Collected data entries
>>>>

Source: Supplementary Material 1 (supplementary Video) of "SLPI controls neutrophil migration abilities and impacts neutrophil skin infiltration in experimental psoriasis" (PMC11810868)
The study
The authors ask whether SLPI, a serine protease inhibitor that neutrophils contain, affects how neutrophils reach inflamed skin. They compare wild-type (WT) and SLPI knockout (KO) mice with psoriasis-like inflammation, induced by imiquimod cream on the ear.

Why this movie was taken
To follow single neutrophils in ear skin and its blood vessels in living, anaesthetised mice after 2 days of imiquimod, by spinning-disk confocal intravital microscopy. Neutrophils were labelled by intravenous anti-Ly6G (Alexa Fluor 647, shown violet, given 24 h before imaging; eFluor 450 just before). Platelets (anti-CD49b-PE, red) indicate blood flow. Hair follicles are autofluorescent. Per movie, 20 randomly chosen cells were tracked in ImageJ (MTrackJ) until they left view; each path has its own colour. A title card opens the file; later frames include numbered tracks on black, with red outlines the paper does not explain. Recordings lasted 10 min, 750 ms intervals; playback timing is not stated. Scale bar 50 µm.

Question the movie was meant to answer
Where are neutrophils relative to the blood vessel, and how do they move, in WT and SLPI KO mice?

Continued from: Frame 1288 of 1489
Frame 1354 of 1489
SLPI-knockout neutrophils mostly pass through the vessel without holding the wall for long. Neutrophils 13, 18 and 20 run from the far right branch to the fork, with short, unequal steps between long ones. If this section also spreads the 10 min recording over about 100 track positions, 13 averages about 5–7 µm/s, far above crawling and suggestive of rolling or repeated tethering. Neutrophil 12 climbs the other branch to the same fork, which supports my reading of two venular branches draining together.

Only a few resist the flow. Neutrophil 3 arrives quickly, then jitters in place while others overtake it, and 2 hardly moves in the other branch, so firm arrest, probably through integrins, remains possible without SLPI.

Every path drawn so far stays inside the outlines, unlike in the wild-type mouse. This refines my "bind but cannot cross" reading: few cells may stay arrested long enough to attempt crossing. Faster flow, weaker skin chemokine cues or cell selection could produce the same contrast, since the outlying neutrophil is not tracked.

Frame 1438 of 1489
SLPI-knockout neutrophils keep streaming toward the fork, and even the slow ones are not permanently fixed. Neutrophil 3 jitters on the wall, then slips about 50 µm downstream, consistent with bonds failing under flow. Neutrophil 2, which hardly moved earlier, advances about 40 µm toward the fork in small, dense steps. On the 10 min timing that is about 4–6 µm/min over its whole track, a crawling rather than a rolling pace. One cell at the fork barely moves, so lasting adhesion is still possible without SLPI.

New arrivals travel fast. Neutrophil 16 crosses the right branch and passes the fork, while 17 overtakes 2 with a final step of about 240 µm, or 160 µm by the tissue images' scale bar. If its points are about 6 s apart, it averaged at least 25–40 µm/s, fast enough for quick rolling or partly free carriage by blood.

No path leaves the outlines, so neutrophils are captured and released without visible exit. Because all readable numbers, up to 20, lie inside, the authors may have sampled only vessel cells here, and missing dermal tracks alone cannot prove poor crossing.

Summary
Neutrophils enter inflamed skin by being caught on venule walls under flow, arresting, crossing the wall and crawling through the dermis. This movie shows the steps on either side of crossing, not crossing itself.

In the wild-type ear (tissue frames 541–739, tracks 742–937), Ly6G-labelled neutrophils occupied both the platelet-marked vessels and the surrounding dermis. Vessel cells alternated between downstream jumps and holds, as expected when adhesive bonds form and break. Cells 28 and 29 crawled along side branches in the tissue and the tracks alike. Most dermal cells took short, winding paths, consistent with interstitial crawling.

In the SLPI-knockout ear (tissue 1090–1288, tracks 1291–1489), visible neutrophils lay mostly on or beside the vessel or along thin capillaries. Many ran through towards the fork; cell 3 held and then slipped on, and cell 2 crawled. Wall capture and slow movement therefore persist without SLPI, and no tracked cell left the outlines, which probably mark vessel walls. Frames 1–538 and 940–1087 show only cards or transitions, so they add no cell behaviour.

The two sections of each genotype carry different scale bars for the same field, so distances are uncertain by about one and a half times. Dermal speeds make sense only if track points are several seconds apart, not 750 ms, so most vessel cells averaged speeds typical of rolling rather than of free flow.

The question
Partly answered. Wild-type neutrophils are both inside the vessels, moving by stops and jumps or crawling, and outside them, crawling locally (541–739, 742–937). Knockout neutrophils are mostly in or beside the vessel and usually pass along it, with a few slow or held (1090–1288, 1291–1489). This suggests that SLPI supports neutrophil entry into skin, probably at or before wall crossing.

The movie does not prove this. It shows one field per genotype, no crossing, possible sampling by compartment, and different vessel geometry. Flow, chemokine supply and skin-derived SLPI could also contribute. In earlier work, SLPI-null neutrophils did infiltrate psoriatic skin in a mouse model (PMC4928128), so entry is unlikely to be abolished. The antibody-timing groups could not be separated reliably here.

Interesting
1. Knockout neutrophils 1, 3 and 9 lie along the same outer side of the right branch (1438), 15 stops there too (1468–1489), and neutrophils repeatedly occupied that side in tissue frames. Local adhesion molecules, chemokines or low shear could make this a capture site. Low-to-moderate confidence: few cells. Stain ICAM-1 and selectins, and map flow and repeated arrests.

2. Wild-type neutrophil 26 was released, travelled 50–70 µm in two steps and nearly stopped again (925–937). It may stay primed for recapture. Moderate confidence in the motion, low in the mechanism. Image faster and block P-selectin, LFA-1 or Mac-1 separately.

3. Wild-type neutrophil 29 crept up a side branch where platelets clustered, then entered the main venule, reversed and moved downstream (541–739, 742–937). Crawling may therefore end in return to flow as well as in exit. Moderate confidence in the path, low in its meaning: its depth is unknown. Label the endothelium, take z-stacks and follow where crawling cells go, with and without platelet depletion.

<<<<

Assignment: Starting from the records above, copy each line where the string "psoriasis" is found.

Exercise response:
Source: Supplementary Material 1 (supplementary Video) of "SLPI controls neutrophil migration abilities and impacts neutrophil skin infiltration in experimental psoriasis" (PMC11810868)
The authors ask whether SLPI, a serine protease inhibitor that neutrophils contain, affects how neutrophils reach inflamed skin. They compare wild-type (WT) and SLPI knockout (KO) mice with psoriasis-like inflammation, induced by imiquimod cream on the ear.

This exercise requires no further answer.